The hotly-contested Senate bill, which does not contain the “public option” insurance coverage provision in its House counterpart, was heralded by President Obama this morning as “a big victory for the American people.” However, given the call for bi-partisanship that emanated from last year’s presidential election, the vote was not a political victory. The vote was so evenly divided down party lines, with every single Republican Senate member opposing the bill, that Democrats were forced to coax votes from waffling Senators such as Joe Lieberman (I-Conn.) and Ben Nelson (D-Neb.) by slicing provisions from the legislation. Specifically, in order to garner Nelson’s vote, amendments were made to the bill’s abortion provisions and a provision was added requiring the federal government to cover Nebraska’s costs for expanded Medicaid coverage after 2016. (No other state is currently slated to receive this benefit.) Additionally, the public option and Medicare expansion program was jettisoned to appease Lieberman and middle-of-the-road Democrats.
The Senate will hold additional procedural votes on the health care bill this week, and a final vote is scheduled for Christmas Eve. If the bill passes (as expected), the Senate version will then head to a conference committee, where it will be merged with a House health care bill passed last month. Both the House and Senate will then have to approve the final version before it goes to President Obama to be signed into law.

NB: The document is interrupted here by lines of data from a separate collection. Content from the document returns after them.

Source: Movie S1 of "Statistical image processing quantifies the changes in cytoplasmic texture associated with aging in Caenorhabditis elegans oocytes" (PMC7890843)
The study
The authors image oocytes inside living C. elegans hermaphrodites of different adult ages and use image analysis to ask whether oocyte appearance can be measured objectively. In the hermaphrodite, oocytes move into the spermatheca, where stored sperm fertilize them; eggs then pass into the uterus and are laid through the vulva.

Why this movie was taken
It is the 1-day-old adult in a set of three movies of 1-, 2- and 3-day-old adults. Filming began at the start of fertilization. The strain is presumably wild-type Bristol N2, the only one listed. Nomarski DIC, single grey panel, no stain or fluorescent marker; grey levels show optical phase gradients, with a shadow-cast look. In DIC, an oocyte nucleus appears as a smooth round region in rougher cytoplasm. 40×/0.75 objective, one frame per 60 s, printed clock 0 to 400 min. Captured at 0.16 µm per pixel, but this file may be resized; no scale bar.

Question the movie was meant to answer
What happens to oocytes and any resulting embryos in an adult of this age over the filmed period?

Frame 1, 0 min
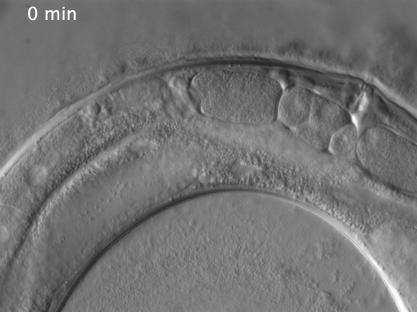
The system is the assembly line of the hermaphrodite gonad. Oocytes grow in single file, arrested in meiotic prophase, until sperm-derived major sperm protein triggers maturation of the one nearest the spermatheca. Its nuclear envelope then breaks down, contracting sheath cells push it into the spermatheca, and a sperm fertilizes it. The zygote finishes meiosis, builds an eggshell and passes into the uterus, where it divides until it is laid. In other work, young adults with ample sperm ovulate roughly every 20–25 min per arm. The movie asks whether a 1-day adult sustains this sequence, and how its embryos fare.

The line is already running. The proximal arm holds queued oocytes, and the smooth round nuclei in those farther back suggest they are still arrested. Ahead of them lies a folded tissue, probably the empty spermatheca, and beyond it a large, uniformly granular cell with a crisp edge and no visible nucleus. It is probably a young zygote already in the uterus, although an egg only just released would look similar. Beside it, an embryo has cleaved into about four cells, so an earlier fertilization succeeded. The bright cleft in the outer body wall is probably the vulva, and the uncleaved egg beyond it may come from the other arm. So few embryos in the uterus fit an animal that has only just become fertile.

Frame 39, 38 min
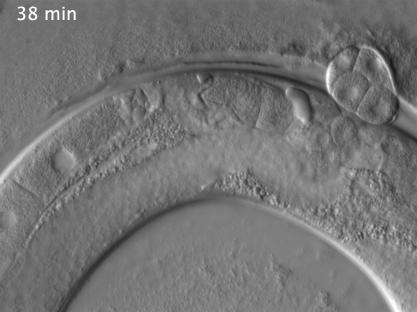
The uterus is now laying eggs as its embryos continue to cleave. The egg beyond the vulva was uncleaved at first and had two cells by 13 min. It is still inside at 27 min, outside the body wall at 28 min, and shows four cells within a smooth, rounded outline a minute later. That egg vanishes from its place in the uterus while the older embryo remains, so it is almost certainly the one laid. Vulval and uterine muscles probably expelled it, quickly as they normally do. In other work, wild-type embryos reach roughly the 30-cell stage on average before laying [PMC10987095], so this is early, perhaps because of mounting.

The large granular cell shows a small, round, probable pronucleus at its vulval end by 13 min, and a partition crosses it at 31–32 min: fertilization worked, and first cleavage followed in the uterus. Ovulation of this egg therefore preceded filming.

The leading visible oocyte keeps its nucleus, and no new ovulation appears in 38 min, slower than the typical rate.

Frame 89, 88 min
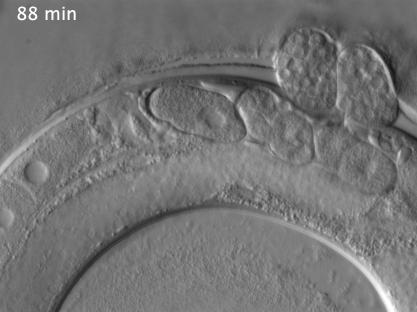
The gonad has ovulated again. The leading oocyte keeps its nucleus at 38 min, loses it as it pushes into the spermatheca at about 40–41 min, and reaches the uterus by about 48–49 min, with the spermatheca refolding behind it and the next nucleated oocyte moving up. At 81–85 min two round clear regions, probably the maternal and sperm pronuclei, lie near opposite ends of the egg. By 88 min they have drawn together toward its vulval end, so fertilization very likely succeeded. The previous ovulation came before filming, so the gap exceeds 41 min, slow for a young adult. The new leading oocyte keeps its nucleus.

The earlier zygote reaches about four cells by 55 min. The oldest embryo, now many-celled, waits just beneath the vulva until 85 min, overlapping the first-laid egg in this view. It is outside by 86 min, so expulsion took a minute or less, as normal vulval contraction would do. An early embryo of about two cells, probably from the other arm, slides into the vacated uterus. The first-laid egg keeps cleaving outside: its eggshell makes it self-sufficient.

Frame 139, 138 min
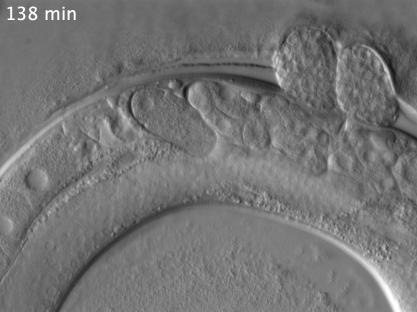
Fertilization and ovulation both continue, but slowly. The newest zygote has divided by 95–96 min into a larger cell on the spermathecal side and a smaller one toward the vulva, confirming that fertilization worked. The unequal cut is what PAR polarity produces: the sperm normally marks the posterior at the end that enters the spermatheca first, so the smaller cell is probably P1. This embryo has about four cells by 131 min.

Meanwhile the leading oocyte matures and ovulates. Its nucleus is still sharp at 101 min. At 102 min the cell pushes into the spermatheca with the nucleus still visible, which fades over the next few minutes. By 109–111 min it has been released into the uterus, and the next nucleated oocyte moves up. At 138 min a faint round region at its spermathecal end is probably the maternal pronucleus. About 61 min separate this entry into the spermatheca from the last one, so the arm is releasing roughly one egg an hour.

No egg is laid in this interval, so embryos crowd the uterus as they keep cleaving. The two laid eggs stay pressed at the vulva, their cells becoming smaller.

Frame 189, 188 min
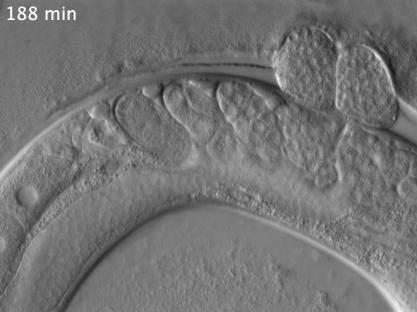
The ovulation–fertilization cycle completes another turn. In the zygote ovulated around 102 min, the round maternal pronucleus leaves the spermathecal end and reaches mid-cell at 140–142 min. By 143–146 min only smooth patches remain nearer the vulval side, probably the joined pronuclei and then the first spindle. A boundary forms at 151–152 min and leaves two unequal cells, the larger on the spermathecal side. That repeats the previous embryo's axis and fits sperm entry at the leading end setting the posterior. About four cells are visible by 171 min, so development runs at a near-normal pace; the slow step lies upstream, in oocyte maturation or ovulation.

The leading oocyte keeps its nucleus until about 165 min and is entering the spermatheca at 166 min. By 173–174 min the egg is in the uterus, and the next nucleated oocyte has moved up. Transit takes about 7 min, whereas the gap since the last ovulation is about 64 min, long but steady. Mounting or reduced feeding may be limiting the pace; the frames cannot tell. No pronuclei are clear in the new egg yet, so its fertilization is unproven.

Still no egg is laid, and the incoming egg packs the dividing embryos more tightly toward the vulva.

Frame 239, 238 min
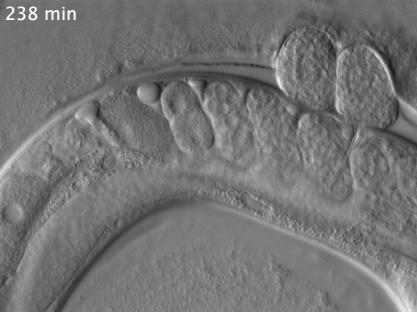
The line completes another turn, keeping its roughly hourly ovulation rhythm. The egg ovulated around 171 min has now proved fertilized. A line crosses it at 205 min but is gone by 213 min, which fits a pseudocleavage furrow that ingressed and relaxed, although a shift in focal plane could hide a boundary. By 221 min it is two cells, the smaller toward the vulva, repeating the earlier axis. At 238 min it is waisted, perhaps as the second divisions begin or because its neighbours squeeze it.

The leading oocyte keeps a sharp nucleus until 221 min. At 230 min that nucleus is faint, probably caught during envelope breakdown. By 238 min a nucleus-free egg lies just past the refolded spermatheca, and the next nucleated oocyte has advanced. Passage through the spermatheca is therefore quick, and the long wait precedes maturation. The new egg still lacks a crisp outline, so its eggshell is probably unfinished and its fertilization unproven.

No egg is laid. The newcomer displaces the older embryos toward the vulva, and the uterus keeps filling.

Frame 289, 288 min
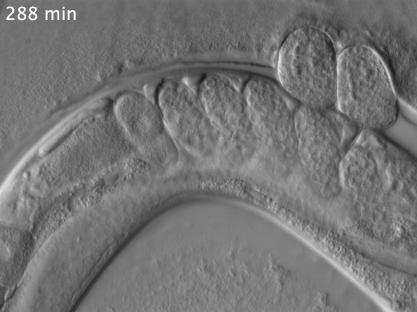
Fertilization of the egg ovulated just before 238 min is now confirmed. Its outline sharpens by 246–255 min, consistent with a completed eggshell. At 261–263 min two round clear regions sit at opposite ends, the expected starting positions of the maternal and sperm pronuclei. The one near the spermatheca, probably maternal, enlarges and moves inward by 267–269 min. Both are no longer evident at 271 min, probably because they have met and entered mitosis. At 279–280 min a straight boundary separates a larger cell from a smaller one at the deep end, away from the body wall beside the vulva, again fitting PAR-driven asymmetry. Release to first cleavage thus took about 42 min, near normal.

The preceding embryo shows only two profiles in this plane at 246 min and about four cells by 263 min; some of its cells may have lain out of focus earlier.

The leading oocyte keeps its nucleus until 281 min and pushes into the spermatheca at 282 min. By 288 min a long, nucleus-free cell stretches the spermatheca, while a nucleated oocyte waits behind. The roughly 52-min gap keeps the slow rhythm without clear decline, so sperm signalling is probably still adequate. No egg is laid; uterine retention continues.

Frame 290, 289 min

Comparing the House and Senate Versions
Both the House and Senate versions require nearly all individuals to maintain a minimum level of health insurance or pay a penalty, with the House version calling for a penalty of 2.5 percent of adjusted gross income over a certain level ($9,350 for singles and $18,700 for couples). Individuals who cannot afford health insurance will receive subsidies to do so. The House bill provides for the creation of a single-payor, government run insurance plan where individuals can obtain coverage; the Senate bill would instead create new nonprofit private plans overseen by the federal government.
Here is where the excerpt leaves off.